Directions for this task: In the entries below, find the line with "The authors made" and the line with "Frame 85, 134 s"; copy them and every line between them exactly, but not the pictures.

Records shown:
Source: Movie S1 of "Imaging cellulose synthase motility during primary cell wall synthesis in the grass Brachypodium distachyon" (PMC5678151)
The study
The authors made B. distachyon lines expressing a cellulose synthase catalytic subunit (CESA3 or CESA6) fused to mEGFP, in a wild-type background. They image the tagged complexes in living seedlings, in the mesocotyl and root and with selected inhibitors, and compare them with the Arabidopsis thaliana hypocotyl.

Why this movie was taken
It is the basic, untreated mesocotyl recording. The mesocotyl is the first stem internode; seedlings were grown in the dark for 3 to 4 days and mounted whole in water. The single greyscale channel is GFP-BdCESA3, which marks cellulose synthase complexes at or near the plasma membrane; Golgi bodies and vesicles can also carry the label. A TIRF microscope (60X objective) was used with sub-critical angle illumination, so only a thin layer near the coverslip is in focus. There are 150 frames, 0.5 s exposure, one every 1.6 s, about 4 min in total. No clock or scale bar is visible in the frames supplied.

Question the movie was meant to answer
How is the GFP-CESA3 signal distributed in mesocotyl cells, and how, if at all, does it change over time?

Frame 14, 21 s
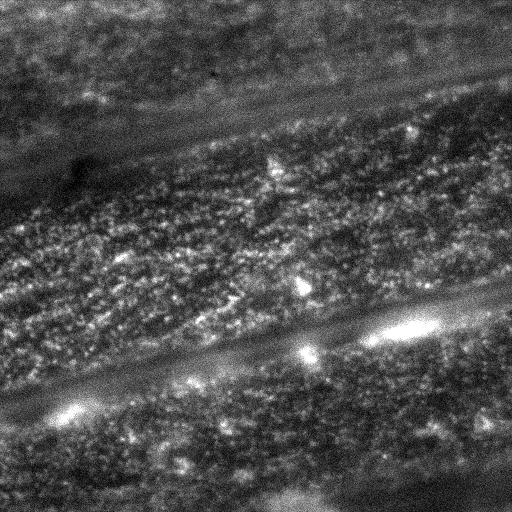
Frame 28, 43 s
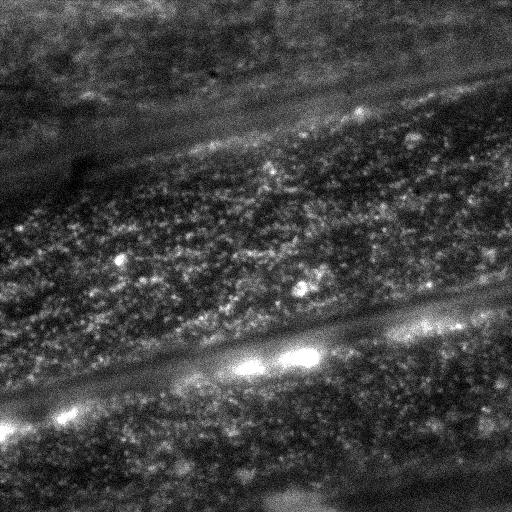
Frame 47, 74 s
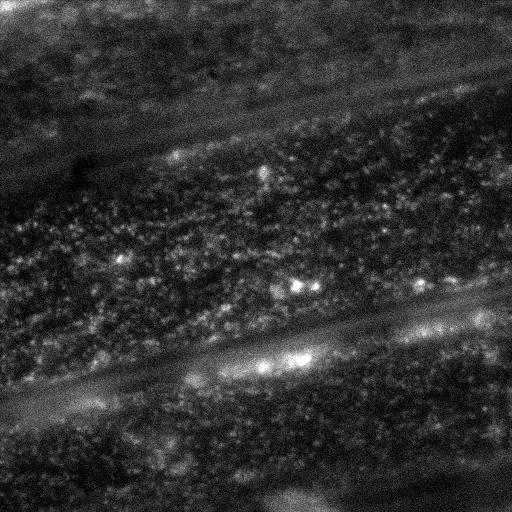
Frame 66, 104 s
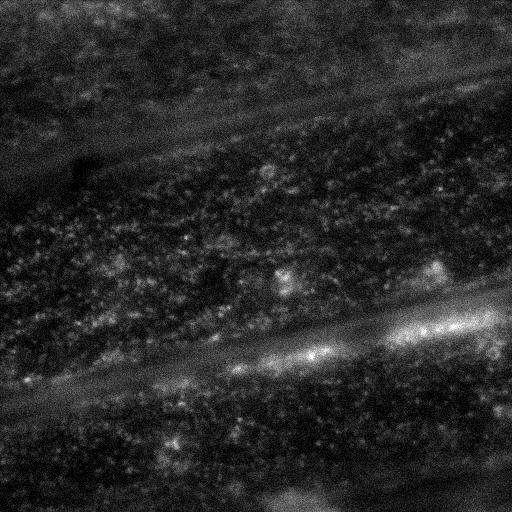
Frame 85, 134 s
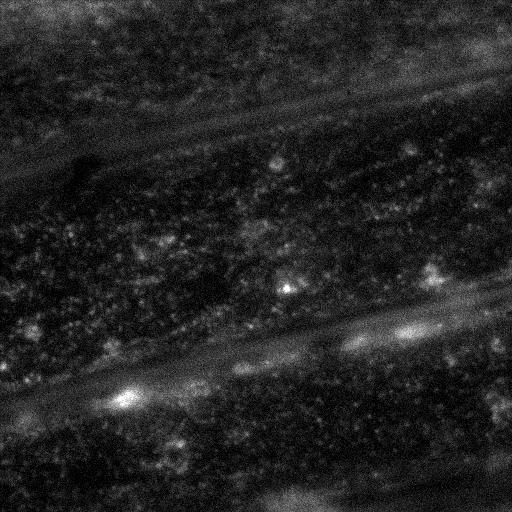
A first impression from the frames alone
A third GFP-CESA3 class: bright, small puncta that stay fixed for tens of seconds and then vanish. Seen: besides the sliding row puncta and the fast large bodies, several isolated sharp puncta hold one spot and then disappear. Approximate visible intervals are 13-54 s near the lower border, 101-115 s and 128-142 s deeper in the cell, 155-176 s and 147-178 s in mid-cell, and 190-230 s in mid-cell. The notes picked out only a few of these. Known: in Arabidopsis, delivery vesicles pause at the cortex before a complex starts to move, and small CESA compartments can be held at the cortex. Inference: these could be tethered vesicles or small CESA compartments, stalled complexes, or newly arrived unbleached complexes. A complex at the measured pace would shift only about a quarter to half a punctum width in 20-40 s, so fixed position alone does not separate these. Apparent appearance and loss are what make the class worth counting.

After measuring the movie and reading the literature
Bright spots switch on: probable arrivals, not proven
In one cell of a grass seedling stem, 24 small spots of tagged cellulose synthase switched on as bright as the unbleached spots at the start and stayed nearly still; they are probably fresh arrivals, but some ended abruptly and none was seen to start moving.

What is missing comes first. A delivered cellulose synthase complex should arrive, pause and then slide. Nobody can see that switch here, there is no vesicle or fusion marker, and played backwards the detector finds 15 disappearances against 24 appearances in the focused cell (p=0.20) and 22 against 11 in its neighbour. In the three inhibitor movies onsets never significantly exceed offs. Net arrival is thus not demonstrated by counting.

What is seen is still clear. In the focused cell 24 compact spots appear where there was little signal; 18 of 24 rise in one or two frames and raw crops show the best ones plainly. Their amplitude, 24-57, brackets the frame-1 median of 39, while late ordinary puncta have fallen to about 12 as the cell bleaches. They drift only one to three pixels in tens of seconds. Of the reader's intervals, only 190-230 s matches well.

The likeliest reading is cargo newly come from inside, not yet bleached (about 60%). That makes these spots stand out without needing a third kind of particle. The reader's word 'vanish' deserves part credit, however. An averaged trace looked like bleaching, but single traces favour a step-off in 13 of 21, against 15 of 51 starting puncta (p=0.016). With a free drop width, 7 of 21 fall within four frames, 7 over 4-15, and 7 slowly. Some may be vesicles that leave or fuse; ordinary late tracks end as abruptly (69 of 119), so the ending does not define a class.

On motion the evidence is split. Newcomers move less in 32 s than older residents in the untreated, oryzalin and latrunculin movies, but not less in DCB; in the untreated movie they equal the residents of the first frames (0.86 vs 0.83 px, p=0.71), and nothing speeds up later. Large bodies are not enriched at birth sites.

The paper mentions stationary particles and vesicles near the membrane, but quantifies neither brightness nor density; the figures of this experiment, 2 and 4-7, give images and speeds only, and the supplement gives captions. The nearest opened work is in Arabidopsis: arrival, an 81 s pause, then movement, with about 10% failures. What is left as new is small: 24 candidate arrivals in one grass cell, of a known kind, in a limited search. Pre-bleaching the cortex, longer recording and an exocyst or Golgi marker would decide.

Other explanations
1. Tethered vesicles or small CESA compartments (SmaCC/MASC) that leave, abort or fuse and disperse: 25% as the main class, and likely for a minority. For: 7 of 21 drop within 4 frames, 13 of 21 step-favoured. Against: 7 of 21 fall slowly; step-like ends are equally common in ordinary later tracks (69 of 119), so abrupt loss is not special to them. One channel cannot separate this from rival-free arrival.
2. Ordinary puncta plus noise or GFP blinking: about 5%. Against: from ~0.14 to 0.8-1.0 of full amplitude, 10-47 frames long.
3. Golgi fragments or large bodies mistaken for puncta: about 7%. For: 3 of 24 broad; bodies overlap several traces. Against: no proximity excess.
4. Focus or drift: about 3%. Against: asynchronous isolated onsets, stable registration.
5. A distinct third class (reader's headline): not supported. Brightness equals frame-1 puncta, displacement equals starting residents (p=0.71), end shape equals later ordinary tracks (p=0.81); but end shape differs from the frame-1 cohort (p=0.016), so it is not fully excluded.

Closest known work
Nearest opened: PMC8745698 (passages), Arabidopsis: CESA vesicles arrive, hold still (81 +/- 31 s), then move; about 10% fail to move on; FRAP delivery 0.11 events per um2 per min. Same: arrival and tens of seconds fixed. Differs: the later movement is seen there and not here; different species. PMC10656550 (passages): Golgi-derived SmaCC/MASC on cortical microtubules as an intermediate station, Arabidopsis. PMC5768717 (passages): moss CESA imaging, vesicles excluded. PMC4906169: abstract only. Left as new: 24 candidate arrivals in one grass mesocotyl cell; no grass arrival or pause measurement was returned by the searches, which were limited.

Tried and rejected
Event counts as proof of arrival: rejected (24/15, p=0.20; 11/22; DCB 28/124). 'Vanishing is mostly bleaching', my first reading from averaged traces: withdrawn after single-trace fits (13 of 21 step-favoured). Shorter half-time than later ordinary tracks (24 vs 33 frames, p=7e-5) is biased, because those were required to last 20 frames. Regression speed suggested slower newcomers (1.97 vs 2.97 px/min untreated; lower cell the opposite, 4.52 vs 2.56, n=4); the fixed-window test removed the difference from starting residents. Golgi proximity: none. The planned drop-width comparison against later tracks failed in the script and is not reported. The p values are uncorrected, and events within a cell are not independent cells.

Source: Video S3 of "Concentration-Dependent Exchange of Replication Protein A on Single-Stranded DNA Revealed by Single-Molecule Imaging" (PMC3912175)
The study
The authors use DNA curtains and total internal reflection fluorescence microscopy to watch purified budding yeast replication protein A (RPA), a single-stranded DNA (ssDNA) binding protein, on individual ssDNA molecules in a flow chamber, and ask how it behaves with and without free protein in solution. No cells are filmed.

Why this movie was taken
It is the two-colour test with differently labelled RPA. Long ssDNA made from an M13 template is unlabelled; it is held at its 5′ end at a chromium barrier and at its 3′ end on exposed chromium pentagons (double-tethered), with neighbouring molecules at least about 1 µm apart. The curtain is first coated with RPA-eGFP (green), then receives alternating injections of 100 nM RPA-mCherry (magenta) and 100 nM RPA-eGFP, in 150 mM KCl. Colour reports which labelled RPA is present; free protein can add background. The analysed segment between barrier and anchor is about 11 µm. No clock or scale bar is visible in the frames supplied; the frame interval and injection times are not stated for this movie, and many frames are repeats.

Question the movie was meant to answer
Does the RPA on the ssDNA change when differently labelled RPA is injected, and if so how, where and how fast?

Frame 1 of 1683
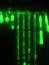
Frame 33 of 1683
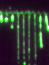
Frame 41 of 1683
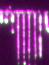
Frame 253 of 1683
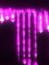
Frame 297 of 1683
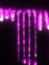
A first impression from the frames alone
Free-ended RPA-DNA bodies on both sides shorten together, to about a third of their starting length. Seen: the long body beside the strands extends at frame 41, re-extends less after the first pause (193), keeps shortening while straight (193 to 325), and is much shorter at 541 and 1681. The bodies on the far side also shorten; one starts with a detached-looking lower spot (1, 41) that never returns to that distance from the barrier. Double-tethered strands keep their span. Inference: parallel shortening of several molecules argues against one strand break and favours a shared cause: weaker flow, RPA-linked condensation, refolding, or sticking to the surface. The notes stress one body; the parallel behaviour narrows the causes.

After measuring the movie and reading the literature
Two free-ended DNA bodies lose their ends
Five protein-coated DNA bodies held at one end all shortened modestly as free protein was washed out, but only two shrank to well under half, and those two probably lost their outer part when the flow stopped.

Nobody logged the flow, there is no constant-flow control, and neither other movie shows free-ended bodies. The causes below are inferred from one field and five bodies.

What is seen: five dense RPA-ssDNA bodies, held only at the barrier, lie beside four double-tethered strands. They are steady for 30 frames, and all five lengthen when RPA-mCherry first arrives. The DNA had been coated at 0.2 nM RPA, and more RPA is known to lengthen M13 ssDNA under flow, so this step is ordinary. All recoil when flow appears to stop.

At restart the bodies differ. R1 and L3 reach only about 55% of their earlier length; L1 and R2 lose nothing clear and L2 is ambiguous. R1 and L3 are the two bodies that had a dark gap and a separate outer segment. Just before the stop their inner segments end at 25.5 and 14.5 px; after it the whole bodies end at 25.5 and 13.8 px. Relative to the other three, R1 intensity falls from 0.72 to 0.58 and then 0.47 across the first two pauses, and L3 from 0.34 to 0.31 and then 0.24. That favours loss of the outer DNA, by breakage or by release of another molecule. The intensity fall at the first pause is smaller than the outer segment's share, R1 later partly recovers, and pixels clip, so I put this at about 60%. The first reader argued that parallel shortening speaks against breakage; for these two bodies the evidence leans the other way.

What is shared is smaller. In the first wash-out all five shorten while straight, by 2.5-5.4 px, and by 1.1-3.8 px in the green channel. Refolding or a change of binding mode as excess RPA leaves is the likeliest cause, but only about 45%: new RPA hardly restores the length and later wash-outs are weak or mixed. Protein arrival and wash-out times give no sign of fading flow. Later pauses cost nothing consistent. Only one body ends at a third; three end near 0.7. Double-tethered strands do not shorten, as anchoring requires.

Human RPA condenses slack ssDNA irreversibly in tweezers. That may contribute here, but 2 of 5 bodies with an intensity loss is not good evidence for it. All six source figures were opened; Fig 5B reports colour exchange only. The finding is largely ordinary, with a small wash-out effect left to test under constant flow.

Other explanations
1. Slack ssDNA condensing with free RPA, irreversible at weak flow force. For the steps about 20%, for the shared part about 15%. For: known for human RPA. Against: only 2 of 5 lose length clearly although all five recoil in the same RPA; intensity falls in those two; pauses 3-6 add nothing consistent; the shared loss happens while straight. It could explain the part of the loss that intensity does not.
2. Weaker flow, about 5%. Against: wash-out half-times 39, 27, 27, 27, 27, 33 frames and arrival times 21, 18, 19, 17, 18, 12 frames do not lengthen; bodies respond unequally. These are proxies.
3. Sticking to surface or barrier, or bundle rearrangement, about 15% for the steps. Mobile spots above the barrier in pauses. Not excluded.
4. Red saturation or colour change moving the apparent edge: contributes. It inflates red tips after restart and explains much of the apparent pause-2 loss in L1, L2, R2 (green shows none). It does not remove the 5 of 5 green shortening under flow. As the sole cause about 5%.

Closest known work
Nearest for slack shortening, PMC13255724 (opened): human RPA, 40 nM, irreversibly shortens relaxed ssDNA in 30-60 s and needs free RPA. Same: pause plus free RPA precedes lasting shortening. Differs: here 2 of 5, with intensity loss, yeast protein, weak flow.
Nearest for length against free RPA, PMC10313831 (opened): yeast-type ssDNA curtains under flow; more RPA lengthens M13 ssDNA strongly, and binding mode affects length. Same: first extension. Differs: no stop-start cycles in the passages read.
PMC4365408 (opened): RPA lengthens ssDNA under force, amorphous without force.
PMC10113159 and PMC7430644: abstract openings only.
Left as new: only a modest, poorly reversed shortening of five bodies in one wash-out.

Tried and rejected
My first reading, slack condensation as the main cause for all bodies, was demoted: clear pause losses are 2 of 5, and the gap and intensity tests favour loss of the outer segment. My first intensity test divided R1 by the double-tethered strands and found no matching fall (0.56, 0.41, 0.53, 0.50, 0.64); strands exchange and bleach differently, so other bodies are the better reference. The green R1 tip at frame 46 that I had called a failure marks the end of the inner segment. Length as a reversible gauge of free RPA: rejected. Global flow decline: rejected on proxies. Exponential fits: 66-330 frames, poorly constrained, not used. First script failed on a blank frame; frame 1132 excluded.

Response to this exercise:
The authors made B. distachyon lines expressing a cellulose synthase catalytic subunit (CESA3 or CESA6) fused to mEGFP, in a wild-type background. They image the tagged complexes in living seedlings, in the mesocotyl and root and with selected inhibitors, and compare them with the Arabidopsis thaliana hypocotyl.

Why this movie was taken
It is the basic, untreated mesocotyl recording. The mesocotyl is the first stem internode; seedlings were grown in the dark for 3 to 4 days and mounted whole in water. The single greyscale channel is GFP-BdCESA3, which marks cellulose synthase complexes at or near the plasma membrane; Golgi bodies and vesicles can also carry the label. A TIRF microscope (60X objective) was used with sub-critical angle illumination, so only a thin layer near the coverslip is in focus. There are 150 frames, 0.5 s exposure, one every 1.6 s, about 4 min in total. No clock or scale bar is visible in the frames supplied.

Question the movie was meant to answer
How is the GFP-CESA3 signal distributed in mesocotyl cells, and how, if at all, does it change over time?

Frame 14, 21 s
Frame 28, 43 s
Frame 47, 74 s
Frame 66, 104 s
Frame 85, 134 s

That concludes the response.